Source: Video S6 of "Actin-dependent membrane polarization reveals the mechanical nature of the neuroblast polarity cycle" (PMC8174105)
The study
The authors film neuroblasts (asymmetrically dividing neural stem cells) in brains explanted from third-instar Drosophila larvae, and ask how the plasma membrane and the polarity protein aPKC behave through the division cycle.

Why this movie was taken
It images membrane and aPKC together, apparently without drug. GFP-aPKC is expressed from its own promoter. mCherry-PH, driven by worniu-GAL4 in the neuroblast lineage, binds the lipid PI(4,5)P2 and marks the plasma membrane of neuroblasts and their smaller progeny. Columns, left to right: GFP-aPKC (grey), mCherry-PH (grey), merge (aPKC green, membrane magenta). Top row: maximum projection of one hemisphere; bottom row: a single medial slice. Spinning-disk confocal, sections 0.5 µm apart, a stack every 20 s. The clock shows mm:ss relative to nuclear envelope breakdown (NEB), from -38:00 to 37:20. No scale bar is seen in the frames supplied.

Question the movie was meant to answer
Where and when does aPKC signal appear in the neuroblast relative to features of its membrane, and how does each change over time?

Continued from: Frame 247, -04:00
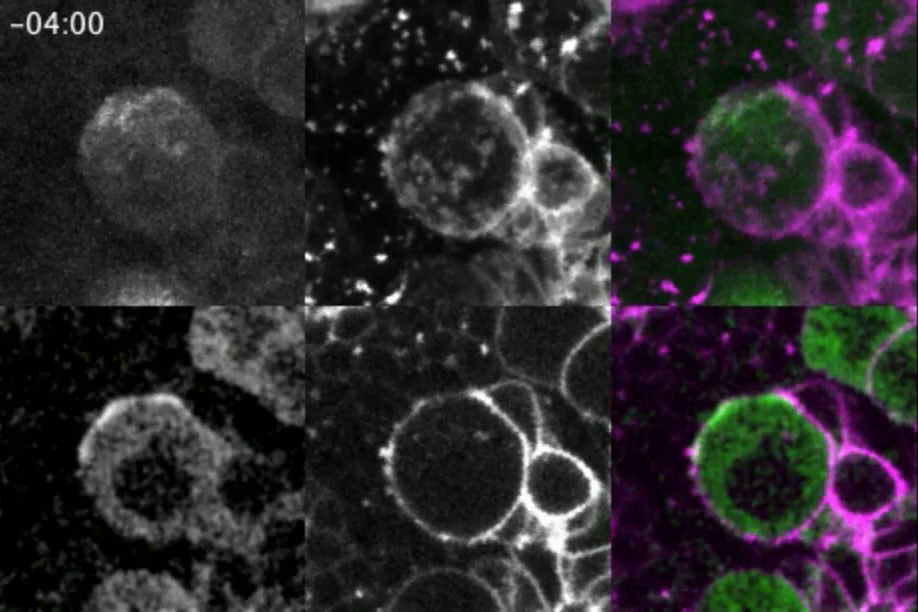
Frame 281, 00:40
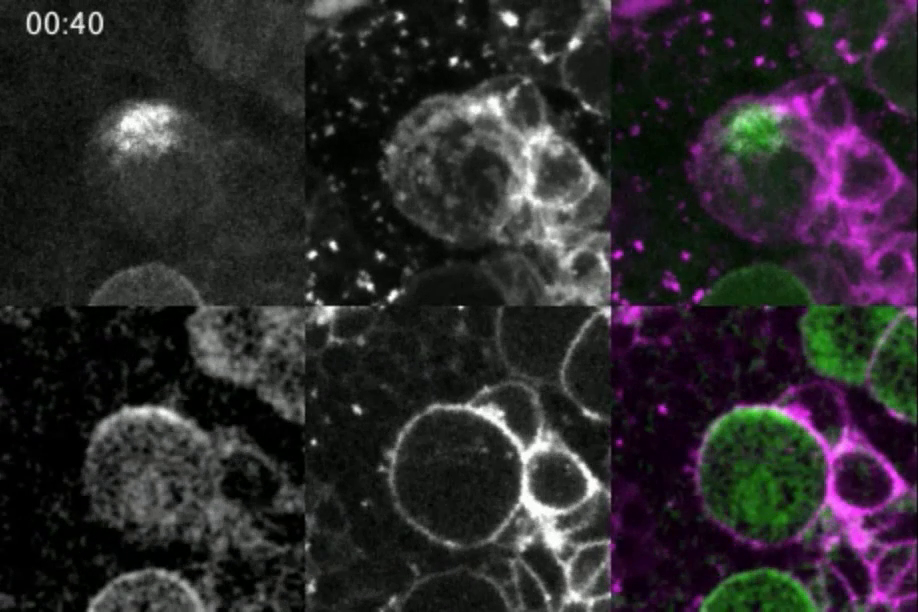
The central neuroblast gathers its apical aPKC into a tight cap as it passes through NEB, and gathers membrane to the same pole. aPKC patches spread over the apical hemisphere at -04:00 draw together slowly until about -01:40, then quickly, into one bright, compact cap by 00:40. Meanwhile the crescent's flank arm disappears from the medial slice and the surrounding surface dims, so existing aPKC is probably carried poleward by cortical actomyosin flow, though added recruitment could also brighten the cap. In other neuroblasts coalescence likewise starts about 90 seconds before NEB and needs F-actin [PMC6524966]. The nuclear void blurs by -00:40 and is filled at 00:00, placing rapid coalescence around NEB.

From about -03:00, PH in the projected apical half rises to nearly twice its -04:00 level by 00:40, while the basal half falls slightly. Surface patches lengthen into strands, some running into the cap, as expected if membrane is dragged with the cortex; apical aPKC patches lie on the brightest PH at this time. Membrane polarization therefore follows the first aPKC by several minutes but accompanies coalescence. PH still covers the rest of the cell, where aPKC is low. A corner on the flank away from the progeny appears near NEB and smooths by 00:40, perhaps from a brief cortical contraction. The cap sits roughly side-on to the visible progeny.

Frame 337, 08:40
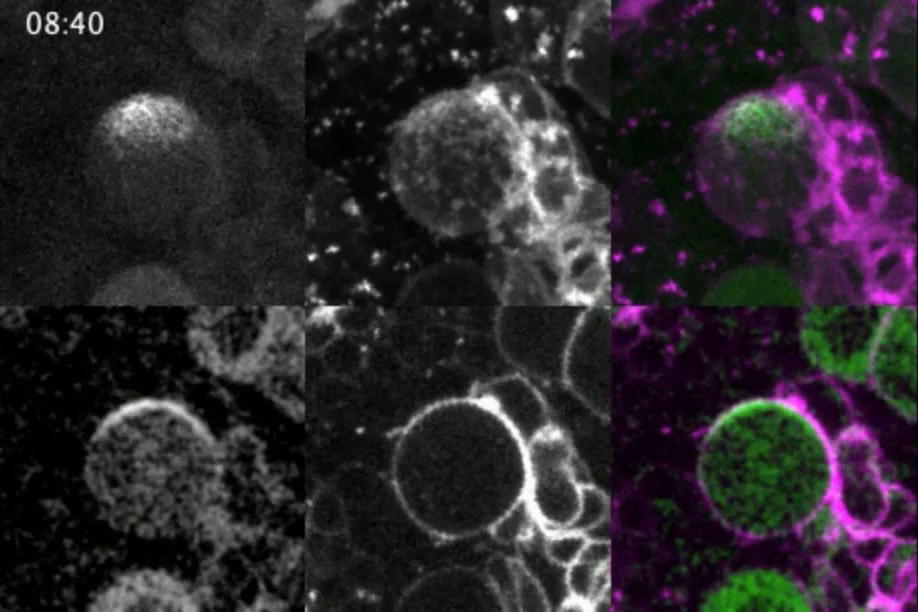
The central neuroblast holds its polarity through what is probably metaphase, with membrane and aPKC gathered at the same pole. aPKC stays tightly packed until about 03:20. From about 06:00 the cap broadens and becomes grainier and dimmer at its centre in projection, while the medial slice keeps a strong apical crescent reaching toward the progeny side. Reduced poleward flow or early basal spreading could do this. Without elongation or a furrow, anaphase is not evident.

The membrane follows the same course. Its long PH strands break into spots and finer speckles, but PH keeps accumulating apically, reaching about twice the basal level at 02:00–04:40, when the aPKC cap is also brightest. It then eases to about 1.7 times by 07:00–08:40 as the cap loosens. The strands are therefore transient while the apical membrane enrichment lasts. The cell remains nearly circular, consistent with sustained cortical tension.

Beside it, the round progeny cell elongates after 07:20 and is pinched at its middle by 08:40, the shape of a ganglion mother cell in anaphase, so its earlier rounding was probably mitotic. The neighbouring neuroblast shows a clearer aPKC-poor centre, probably a re-formed nucleus.

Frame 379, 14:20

Problem statement ▸
Your answer should consist of the lines from the line with "It images membrane" to the line with "Continued from: Frame 247, -04:00" above, repeated exactly, both ends included.

Answer box ▸
It images membrane and aPKC together, apparently without drug. GFP-aPKC is expressed from its own promoter. mCherry-PH, driven by worniu-GAL4 in the neuroblast lineage, binds the lipid PI(4,5)P2 and marks the plasma membrane of neuroblasts and their smaller progeny. Columns, left to right: GFP-aPKC (grey), mCherry-PH (grey), merge (aPKC green, membrane magenta). Top row: maximum projection of one hemisphere; bottom row: a single medial slice. Spinning-disk confocal, sections 0.5 µm apart, a stack every 20 s. The clock shows mm:ss relative to nuclear envelope breakdown (NEB), from -38:00 to 37:20. No scale bar is seen in the frames supplied.

Question the movie was meant to answer
Where and when does aPKC signal appear in the neuroblast relative to features of its membrane, and how does each change over time?

Continued from: Frame 247, -04:00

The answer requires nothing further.